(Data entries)
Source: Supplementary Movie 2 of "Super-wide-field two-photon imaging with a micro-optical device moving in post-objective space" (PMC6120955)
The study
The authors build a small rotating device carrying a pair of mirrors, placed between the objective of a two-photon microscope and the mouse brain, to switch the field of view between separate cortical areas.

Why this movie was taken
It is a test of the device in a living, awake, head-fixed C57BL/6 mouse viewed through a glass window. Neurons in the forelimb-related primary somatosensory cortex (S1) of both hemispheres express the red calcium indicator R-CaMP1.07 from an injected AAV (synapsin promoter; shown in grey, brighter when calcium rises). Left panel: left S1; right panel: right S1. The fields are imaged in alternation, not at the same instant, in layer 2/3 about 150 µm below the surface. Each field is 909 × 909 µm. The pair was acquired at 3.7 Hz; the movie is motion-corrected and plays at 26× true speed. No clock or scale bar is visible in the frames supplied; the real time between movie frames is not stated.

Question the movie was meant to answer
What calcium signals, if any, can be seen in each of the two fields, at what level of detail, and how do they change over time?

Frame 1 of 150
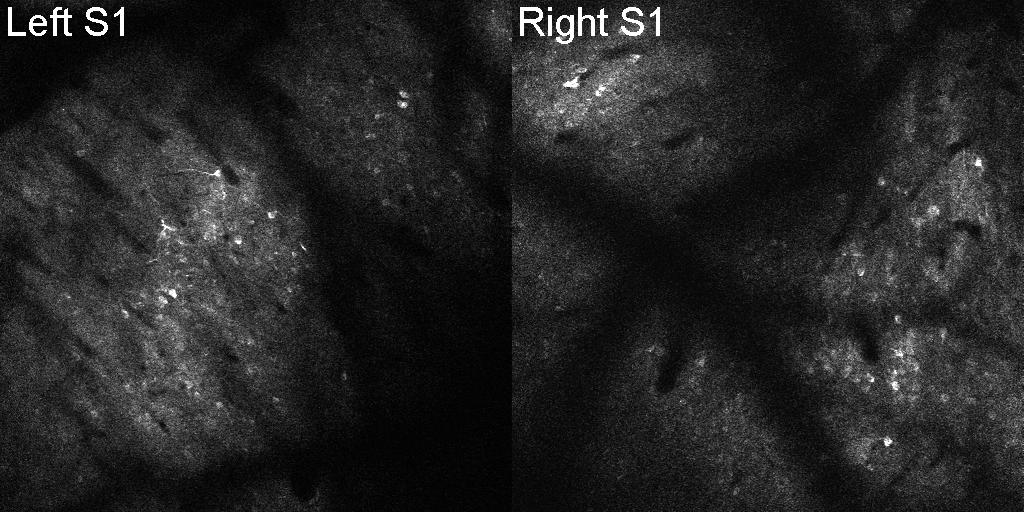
Both fields show layer 2/3 of forelimb S1, where excitatory pyramidal cells and local inhibitory neurons process touch and limb-position input arriving largely from the opposite forelimb. The hemispheres are linked through the corpus callosum, although in mouse S1 callosal axons end mainly in a narrow band at the border with S2 [PMC7959694], so direct links between the two forelimb fields may be sparse. When a neuron fires, voltage-gated channels admit calcium, which binds R-CaMP1.07 and brightens it; in other work the signal from a single spike decays with a time constant of about 0.3 s [PMC5480891]. At 3.7 Hz a lone spike would therefore fade within a frame or two, so the movie should report mainly bursts, without resolving their spikes. It will test whether both populations can be followed cell by cell in the awake animal.

At this moment a minority of somata stand out in each hemisphere above a diffuse glow, probably from unresolved dendrites and axons. Some somata look ring-shaped, as expected where the indicator is weak in the nucleus. In left S1, one bright neuron shows a process tens of micrometres long, and a branched dendrite-like structure lies nearby. Blood vessels leave dark bands by absorbing light, so neurons beneath them are hidden, not necessarily silent. One frame cannot separate firing from strong indicator expression or high resting calcium; only later changes can.

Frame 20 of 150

§ Exercise aim:
Copy every line above word for word and exclude the pictures.

§ Written response:
Source: Supplementary Movie 2 of "Super-wide-field two-photon imaging with a micro-optical device moving in post-objective space" (PMC6120955)
The study
The authors build a small rotating device carrying a pair of mirrors, placed between the objective of a two-photon microscope and the mouse brain, to switch the field of view between separate cortical areas.

Why this movie was taken
It is a test of the device in a living, awake, head-fixed C57BL/6 mouse viewed through a glass window. Neurons in the forelimb-related primary somatosensory cortex (S1) of both hemispheres express the red calcium indicator R-CaMP1.07 from an injected AAV (synapsin promoter; shown in grey, brighter when calcium rises). Left panel: left S1; right panel: right S1. The fields are imaged in alternation, not at the same instant, in layer 2/3 about 150 µm below the surface. Each field is 909 × 909 µm. The pair was acquired at 3.7 Hz; the movie is motion-corrected and plays at 26× true speed. No clock or scale bar is visible in the frames supplied; the real time between movie frames is not stated.

Question the movie was meant to answer
What calcium signals, if any, can be seen in each of the two fields, at what level of detail, and how do they change over time?

Frame 1 of 150
Both fields show layer 2/3 of forelimb S1, where excitatory pyramidal cells and local inhibitory neurons process touch and limb-position input arriving largely from the opposite forelimb. The hemispheres are linked through the corpus callosum, although in mouse S1 callosal axons end mainly in a narrow band at the border with S2 [PMC7959694], so direct links between the two forelimb fields may be sparse. When a neuron fires, voltage-gated channels admit calcium, which binds R-CaMP1.07 and brightens it; in other work the signal from a single spike decays with a time constant of about 0.3 s [PMC5480891]. At 3.7 Hz a lone spike would therefore fade within a frame or two, so the movie should report mainly bursts, without resolving their spikes. It will test whether both populations can be followed cell by cell in the awake animal.

At this moment a minority of somata stand out in each hemisphere above a diffuse glow, probably from unresolved dendrites and axons. Some somata look ring-shaped, as expected where the indicator is weak in the nucleus. In left S1, one bright neuron shows a process tens of micrometres long, and a branched dendrite-like structure lies nearby. Blood vessels leave dark bands by absorbing light, so neurons beneath them are hidden, not necessarily silent. One frame cannot separate firing from strong indicator expression or high resting calcium; only later changes can.

Frame 20 of 150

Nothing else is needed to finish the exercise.